石头看着两个老人又回到地里,想着刚才发生的事情。估计今天得老老实实地,看这个县城里的娇姑娘,满不情愿得拉她到大树底下。

可是他还是觉得心有不甘,哼!了一声。跑到大树后面道:“你可要,乖乖的,不然我还拿虫子吓你。”不能和其他小孩儿玩,他拿着小木棍,在树下,继续他的找虫子之旅。

方默南呆愣愣地看看他消失在她眼前,就乖乖坐在树下的鹅卵石上,估计是地里其他人乘凉用的,上面光滑清亮。
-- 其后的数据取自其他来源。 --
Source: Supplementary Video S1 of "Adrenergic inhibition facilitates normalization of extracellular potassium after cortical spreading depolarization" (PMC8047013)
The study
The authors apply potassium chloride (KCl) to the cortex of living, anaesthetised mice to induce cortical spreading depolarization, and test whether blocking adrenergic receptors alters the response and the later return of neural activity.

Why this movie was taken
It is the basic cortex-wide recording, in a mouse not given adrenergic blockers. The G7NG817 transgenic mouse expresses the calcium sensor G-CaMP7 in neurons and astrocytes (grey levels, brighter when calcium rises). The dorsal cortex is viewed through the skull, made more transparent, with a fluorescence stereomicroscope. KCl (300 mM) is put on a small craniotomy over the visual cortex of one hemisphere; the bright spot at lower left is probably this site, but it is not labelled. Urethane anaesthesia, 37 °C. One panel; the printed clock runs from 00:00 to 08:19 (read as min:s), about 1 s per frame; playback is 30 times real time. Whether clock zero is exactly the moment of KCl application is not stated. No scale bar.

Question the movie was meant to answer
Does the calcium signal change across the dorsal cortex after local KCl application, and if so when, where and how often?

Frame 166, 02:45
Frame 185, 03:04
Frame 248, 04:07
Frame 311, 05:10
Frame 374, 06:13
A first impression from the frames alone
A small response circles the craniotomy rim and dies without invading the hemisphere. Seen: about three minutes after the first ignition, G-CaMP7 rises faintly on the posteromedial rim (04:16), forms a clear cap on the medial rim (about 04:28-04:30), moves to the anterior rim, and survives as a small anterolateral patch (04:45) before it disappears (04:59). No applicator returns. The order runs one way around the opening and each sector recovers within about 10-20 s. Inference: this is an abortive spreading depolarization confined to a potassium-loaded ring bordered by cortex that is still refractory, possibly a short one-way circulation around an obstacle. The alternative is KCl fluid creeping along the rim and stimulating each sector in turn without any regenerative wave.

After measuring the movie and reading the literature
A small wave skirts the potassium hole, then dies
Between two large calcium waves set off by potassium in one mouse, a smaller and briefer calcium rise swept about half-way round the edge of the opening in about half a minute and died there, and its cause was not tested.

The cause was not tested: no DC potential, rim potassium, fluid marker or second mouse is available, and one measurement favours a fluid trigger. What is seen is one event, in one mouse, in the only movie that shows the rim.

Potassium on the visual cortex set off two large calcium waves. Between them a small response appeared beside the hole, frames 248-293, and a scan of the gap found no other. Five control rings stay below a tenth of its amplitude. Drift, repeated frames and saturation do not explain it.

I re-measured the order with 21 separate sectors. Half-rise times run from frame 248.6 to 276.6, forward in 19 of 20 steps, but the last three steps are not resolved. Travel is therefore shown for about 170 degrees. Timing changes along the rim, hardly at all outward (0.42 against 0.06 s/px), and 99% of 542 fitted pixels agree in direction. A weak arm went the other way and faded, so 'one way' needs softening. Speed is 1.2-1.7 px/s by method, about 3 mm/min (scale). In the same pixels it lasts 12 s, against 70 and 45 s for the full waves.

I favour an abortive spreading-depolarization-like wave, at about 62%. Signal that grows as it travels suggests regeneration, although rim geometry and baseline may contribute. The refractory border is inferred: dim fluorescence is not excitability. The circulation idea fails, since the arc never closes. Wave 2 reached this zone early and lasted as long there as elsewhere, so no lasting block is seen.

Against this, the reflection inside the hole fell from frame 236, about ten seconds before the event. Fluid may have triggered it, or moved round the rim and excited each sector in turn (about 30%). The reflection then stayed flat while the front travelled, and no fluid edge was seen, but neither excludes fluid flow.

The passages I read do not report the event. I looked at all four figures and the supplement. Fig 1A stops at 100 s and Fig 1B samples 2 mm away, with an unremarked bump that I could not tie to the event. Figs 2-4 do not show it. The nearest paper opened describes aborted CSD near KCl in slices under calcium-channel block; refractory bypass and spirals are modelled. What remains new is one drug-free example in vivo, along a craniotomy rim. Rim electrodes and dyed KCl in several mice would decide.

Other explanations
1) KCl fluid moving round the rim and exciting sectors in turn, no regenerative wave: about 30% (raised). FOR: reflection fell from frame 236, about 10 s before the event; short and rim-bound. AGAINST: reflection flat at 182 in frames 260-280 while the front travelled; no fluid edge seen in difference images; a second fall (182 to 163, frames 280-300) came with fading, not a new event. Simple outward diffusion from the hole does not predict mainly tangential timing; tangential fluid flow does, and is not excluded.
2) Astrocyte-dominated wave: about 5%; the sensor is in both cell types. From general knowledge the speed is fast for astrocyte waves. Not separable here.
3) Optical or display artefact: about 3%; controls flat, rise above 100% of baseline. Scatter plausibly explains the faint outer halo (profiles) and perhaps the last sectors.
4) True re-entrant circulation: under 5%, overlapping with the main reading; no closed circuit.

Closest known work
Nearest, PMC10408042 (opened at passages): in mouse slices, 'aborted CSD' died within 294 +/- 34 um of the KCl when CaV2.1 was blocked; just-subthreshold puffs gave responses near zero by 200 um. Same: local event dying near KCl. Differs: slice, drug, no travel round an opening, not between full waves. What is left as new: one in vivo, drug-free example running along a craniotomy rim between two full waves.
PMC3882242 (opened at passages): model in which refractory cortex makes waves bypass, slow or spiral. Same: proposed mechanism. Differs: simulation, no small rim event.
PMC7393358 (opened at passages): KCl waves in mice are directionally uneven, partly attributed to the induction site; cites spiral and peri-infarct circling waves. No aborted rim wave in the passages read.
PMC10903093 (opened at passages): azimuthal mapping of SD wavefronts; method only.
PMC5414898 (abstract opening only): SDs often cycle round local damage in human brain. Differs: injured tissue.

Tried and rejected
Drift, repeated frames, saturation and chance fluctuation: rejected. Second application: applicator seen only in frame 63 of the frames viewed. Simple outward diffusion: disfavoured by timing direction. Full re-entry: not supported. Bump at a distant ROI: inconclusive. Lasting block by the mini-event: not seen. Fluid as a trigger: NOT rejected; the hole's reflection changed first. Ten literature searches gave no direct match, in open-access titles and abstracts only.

她托着腮帮子想自己的事情,她现在没心情管别的,摊开双手,肉呼呼、小小的、粉嫩粉嫩的。

‘咦……这是什么。’方默南诧异地看着手,刚才还没有,突然出现在,右手中指上面有一枚墨色的,非金非玉,不知是什么材质,细看之下上面有紫色的流光在旋转着的戒指,它的宽度有点儿像妈妈做棉袄时用地顶针。把手举到眼前仔细地查看它,咦!好像在哪里见过,很熟悉,哪里呢?
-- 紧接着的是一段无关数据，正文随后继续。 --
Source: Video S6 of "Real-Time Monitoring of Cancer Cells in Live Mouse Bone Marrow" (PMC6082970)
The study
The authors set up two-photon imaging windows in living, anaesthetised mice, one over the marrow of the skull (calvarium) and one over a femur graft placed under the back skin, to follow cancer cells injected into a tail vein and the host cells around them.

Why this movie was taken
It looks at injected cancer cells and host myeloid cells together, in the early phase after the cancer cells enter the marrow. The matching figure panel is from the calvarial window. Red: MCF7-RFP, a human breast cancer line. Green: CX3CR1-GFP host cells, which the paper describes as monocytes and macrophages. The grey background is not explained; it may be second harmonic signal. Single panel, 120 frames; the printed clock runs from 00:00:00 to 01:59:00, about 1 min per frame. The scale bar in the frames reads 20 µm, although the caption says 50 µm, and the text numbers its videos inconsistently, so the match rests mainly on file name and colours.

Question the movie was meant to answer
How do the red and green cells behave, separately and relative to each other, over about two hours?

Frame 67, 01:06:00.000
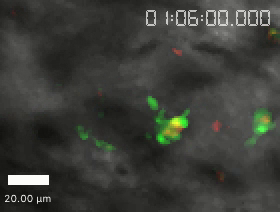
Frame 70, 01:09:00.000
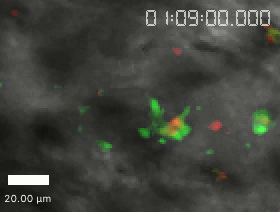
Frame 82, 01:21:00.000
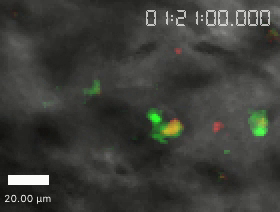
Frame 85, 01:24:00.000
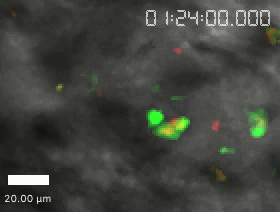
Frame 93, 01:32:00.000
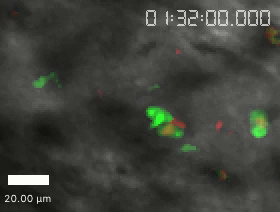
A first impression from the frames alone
A spur of tumour material enters a phagocyte arm, then goes when the arm goes. Seen: at 84-85 min RFP reaches into a bright GFP arm with only a sliver of pure RFP between two mixed regions, and the RFP body is about 15 µm long. By 88 the arm and spur are gone, a bare lobe remains and the length is about 12 µm. The nearby isolated RFP body and the lobed macrophage stay visible at 88, which argues against a large field-wide focus loss. Inference: elastic pulling, failed engulfment or an abortive bite. Known: some phagocytes nibble living cells (trogocytosis). No separated RFP piece leaves with the arm.

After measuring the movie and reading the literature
Phagocyte arm briefly overlaps a tumour-cell lobe
In one episode in living mouse marrow, a phagocyte's arm overlapped one lobe of a red tumour body for about five minutes; the lobe's red signal fell by about half from its peak, but a bare red lobe was still there after the arm left, so the movie cannot tell a pull from passing cover.

The decisive test, whether the red lobe lay inside the arm or only under or over it, cannot be run: each time point is one 2D view. The count is one body, one episode. Within that limit, the first half of the reader's observation holds and the second holds only in part.

At frames 84-88 a bright arm covers the east lobe of the red body. The red beneath it is real, since bright green-only cells show almost none, and at frame 86 a dim gap nearly separates the lobe. Body length falls from 13.7 to 11.1 µm by frame 89, or 15.5 to 12.1 at a looser threshold, matching the reader. Drift is negligible.

Does the lobe go when the arm goes? Two measurements favour the reader. Red in a fixed lobe box falls to 0.46 of its frame 85 value by frame 89, a larger fall than 95% of four-frame changes, and its brightest tip dims in the minute the arm leaves. Others oppose. Most of that loss came at frames 85-86, with the arm still there, when the whole pair dimmed by a fifth. Across the departure itself the box keeps 68% of its red, which turns from overlapped to bare, and a bare lobe remains, within 1 µm of the old centre, to the end. Whether it is the same lobe is inferred.

I counted every arm withdrawal in that box: lobe red halved or worse in 2 of 4 and changed little or moderately in the other 2. The body was also long at frames 112-117 with almost no arm, and length follows arm brightness only through this episode and at low thresholds. In Video_3 red length and green do rise together in 5 of 5 bodies, but arms are unresolved there and shared brightness change could cause it.

I favour passing cover or cupping of a lobe that itself shifts slightly (about 50%), over an abortive pull (about 25%), a local tilt (13%) or cargo already eaten (9%). Cause is untested, and I claim nothing beyond this one pair.

The source paper shows this pair in Fig. 2A as 'engulfment' and reports survival despite sustained contact, but not this episode; Figs 1, 2, S1, S3 and S5 add nothing on it. The proposed mechanism is in print: protrusions drawn into cultured macrophages sometimes retract unpinched (PMC13253326), and target cells can change shape unaided (PMC3022012). What would be new is only an in vivo, micron-scale case, which this movie cannot establish.

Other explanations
1. Abortive pull or partial engulfment with recoil (about 25%). For: lobe red halves between f85 and f89, tip dims with the arm's exit, narrow link at f86, halving in 2 of 4 withdrawals. Against: the main loss came before the arm left, 2 of 4 withdrawals show little loss, a bare lobe remains, and an unarmed lobe is as long later.
2. Tilt or depth change local to this pair (about 13%). For: pair red fell 21% at f85-86 with the arm present, and the view is 2D. Against: isolated body and lobed macrophage do not follow pair red (r=-0.09 and 0.01), which excludes a field-wide but not a local change.
3. Red already eaten, lying in the phagocyte and moved with it (about 9%). For: the base of the body stays mixed in colour; the authors call it engulfment. Against: red remains bare where the arm was.
4. Completed bite (about 2%). No red piece seen leaving in f89-98; sub-micron bites are below resolution.
5. Bleed-through, drift or splice (about 1%): excluded by checks.

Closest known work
NEAREST, opened: PMC13253326, 'Submicrometre sampling of living cells by macrophages'. Target protrusions stretch into cultured marrow-derived macrophages, often pinch off a vesicle, and 'in some cases' retract without detectable pinching. Same: the mechanism the reader proposes. Differs: B16 cells in vitro, 3D super-resolved, vesicles about 0.05 µm³ or less; here a lobe several µm wide, in vivo, 2D. Left as new: only a possible in vivo, micron-scale example, unproven (1 episode).
PMC3022012 (opened at passages): B-cell uropods form and reverse even without a macrophage, so target shape change need not be pulling. Differs: antibody-coated lymphocytes in vitro.
PMC12716991 (opened at passages): target cortical tension sets bites versus whole engulfment. Differs: opsonised, in vitro.
PMC8585483 (abstract only): targets are constricted during phagocytosis.
PMC6082970 (source, opened): this pair, sustained contact or engulfment without clearance.

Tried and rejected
Bleed-through, drift, splicing: rejected. Field-wide focus loss: rejected; local depth change stays open. A lasting length/arm coupling: circular-shift p = 0.01 at thresholds 30-40 with short detrending, gone at threshold 60 and without f79-95. A fragment leaving: not seen in f89-98. My own first claim, that the lobe simply stayed put: narrowed, because box red fell to 0.46 of its f85 peak, outside 95% of 4-frame changes. Pair red tracks red length at thresholds of 40 and above (r=0.22-0.56), so part of the length change is how much red is displayed. Video_3: positive length/green correlations in 5 of 5 bodies, not interpretable as arms.

‘啊……它……它……不见了。’在她手上就这么突然消失不见了,手指上只留下一圈淡淡的淡紫色痕迹,这可把她吓得到了,‘出来……出来……’她在心里着急地默念。

‘啊……’它又出现了,这是什么,太神奇了。

方默南想把它拔下来,再仔细的观察,可怎么也拔不掉,好像长在手上一样,只好在眼前摆着手左右看。

她眼睛就这么直盯盯地看着它,‘啊……又有新发现’,她居然看见一个大大地农场庄园。心情激动的精气神一松,戒指就消失不见了。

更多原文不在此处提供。